--- EXERCISE DESCRIPTION ---
Go through the data below and copy each line that includes "fresh".

[Excerpts from a dataset]
* * *

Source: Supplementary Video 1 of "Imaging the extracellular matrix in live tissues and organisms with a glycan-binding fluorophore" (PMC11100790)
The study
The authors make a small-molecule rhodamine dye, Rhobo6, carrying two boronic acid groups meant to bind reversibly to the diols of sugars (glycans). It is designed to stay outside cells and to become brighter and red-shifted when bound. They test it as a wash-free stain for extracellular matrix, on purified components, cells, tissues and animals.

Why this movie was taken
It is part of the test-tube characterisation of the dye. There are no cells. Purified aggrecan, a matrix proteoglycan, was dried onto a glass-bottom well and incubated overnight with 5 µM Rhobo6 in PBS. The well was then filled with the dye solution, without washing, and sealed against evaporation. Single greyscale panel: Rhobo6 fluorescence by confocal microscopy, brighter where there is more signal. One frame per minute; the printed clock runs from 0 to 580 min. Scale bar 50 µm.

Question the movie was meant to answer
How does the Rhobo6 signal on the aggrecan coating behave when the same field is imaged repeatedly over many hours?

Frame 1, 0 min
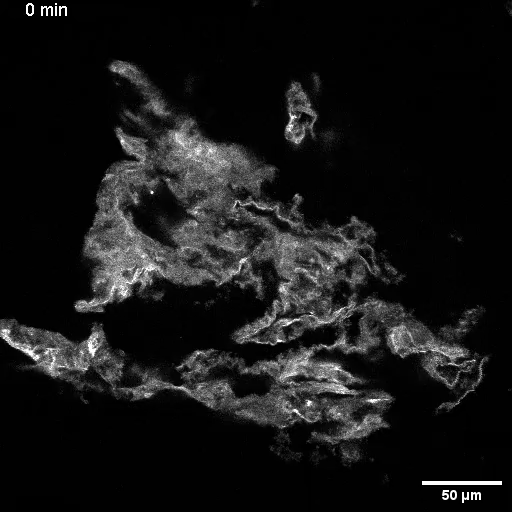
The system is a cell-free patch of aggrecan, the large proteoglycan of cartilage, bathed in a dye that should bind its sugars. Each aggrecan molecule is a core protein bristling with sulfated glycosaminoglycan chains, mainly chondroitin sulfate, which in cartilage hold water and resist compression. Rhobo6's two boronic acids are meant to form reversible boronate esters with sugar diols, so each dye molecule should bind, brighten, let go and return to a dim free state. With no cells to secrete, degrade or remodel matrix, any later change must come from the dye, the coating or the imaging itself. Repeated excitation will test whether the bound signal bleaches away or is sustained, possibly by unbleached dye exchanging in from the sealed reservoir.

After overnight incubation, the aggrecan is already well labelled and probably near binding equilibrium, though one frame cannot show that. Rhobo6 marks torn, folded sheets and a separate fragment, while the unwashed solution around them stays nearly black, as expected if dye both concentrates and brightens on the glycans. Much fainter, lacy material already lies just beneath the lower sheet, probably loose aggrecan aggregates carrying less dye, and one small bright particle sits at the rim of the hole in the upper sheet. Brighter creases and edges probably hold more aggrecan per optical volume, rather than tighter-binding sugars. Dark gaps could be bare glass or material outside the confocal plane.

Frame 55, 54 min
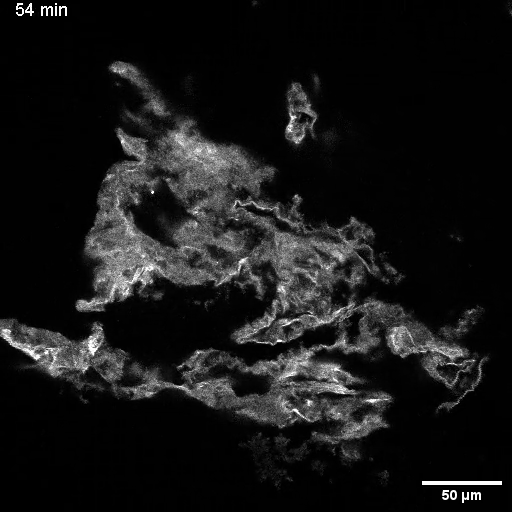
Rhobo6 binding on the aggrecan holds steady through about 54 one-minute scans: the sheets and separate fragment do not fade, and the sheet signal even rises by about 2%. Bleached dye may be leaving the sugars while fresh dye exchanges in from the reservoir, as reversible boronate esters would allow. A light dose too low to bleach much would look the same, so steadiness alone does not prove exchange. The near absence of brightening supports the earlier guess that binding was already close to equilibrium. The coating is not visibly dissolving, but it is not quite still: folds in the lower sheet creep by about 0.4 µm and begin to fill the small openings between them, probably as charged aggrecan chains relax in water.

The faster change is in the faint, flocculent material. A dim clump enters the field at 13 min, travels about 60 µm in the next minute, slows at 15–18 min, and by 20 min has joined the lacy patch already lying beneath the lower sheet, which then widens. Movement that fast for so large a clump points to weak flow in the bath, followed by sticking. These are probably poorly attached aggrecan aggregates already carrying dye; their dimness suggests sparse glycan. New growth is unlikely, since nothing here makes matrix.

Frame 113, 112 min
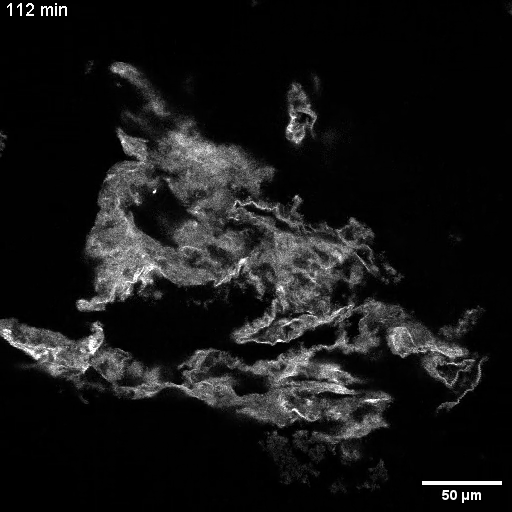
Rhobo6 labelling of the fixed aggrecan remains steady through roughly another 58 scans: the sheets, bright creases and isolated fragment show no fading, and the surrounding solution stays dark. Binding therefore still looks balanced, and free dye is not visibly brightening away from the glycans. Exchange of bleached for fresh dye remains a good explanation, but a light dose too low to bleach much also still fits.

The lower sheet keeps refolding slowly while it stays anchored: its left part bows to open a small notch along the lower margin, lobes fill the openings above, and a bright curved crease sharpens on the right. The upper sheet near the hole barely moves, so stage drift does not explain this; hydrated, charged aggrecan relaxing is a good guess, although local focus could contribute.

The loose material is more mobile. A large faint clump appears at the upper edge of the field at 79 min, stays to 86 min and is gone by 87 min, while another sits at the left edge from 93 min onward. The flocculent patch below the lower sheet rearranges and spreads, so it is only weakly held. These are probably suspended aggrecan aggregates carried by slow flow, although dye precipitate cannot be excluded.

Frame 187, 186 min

* * *

--- TASK RESULT ---
Rhobo6 binding on the aggrecan holds steady through about 54 one-minute scans: the sheets and separate fragment do not fade, and the sheet signal even rises by about 2%. Bleached dye may be leaving the sugars while fresh dye exchanges in from the reservoir, as reversible boronate esters would allow. A light dose too low to bleach much would look the same, so steadiness alone does not prove exchange. The near absence of brightening supports the earlier guess that binding was already close to equilibrium. The coating is not visibly dissolving, but it is not quite still: folds in the lower sheet creep by about 0.4 µm and begin to fill the small openings between them, probably as charged aggrecan chains relax in water.
Rhobo6 labelling of the fixed aggrecan remains steady through roughly another 58 scans: the sheets, bright creases and isolated fragment show no fading, and the surrounding solution stays dark. Binding therefore still looks balanced, and free dye is not visibly brightening away from the glycans. Exchange of bleached for fresh dye remains a good explanation, but a light dose too low to bleach much also still fits.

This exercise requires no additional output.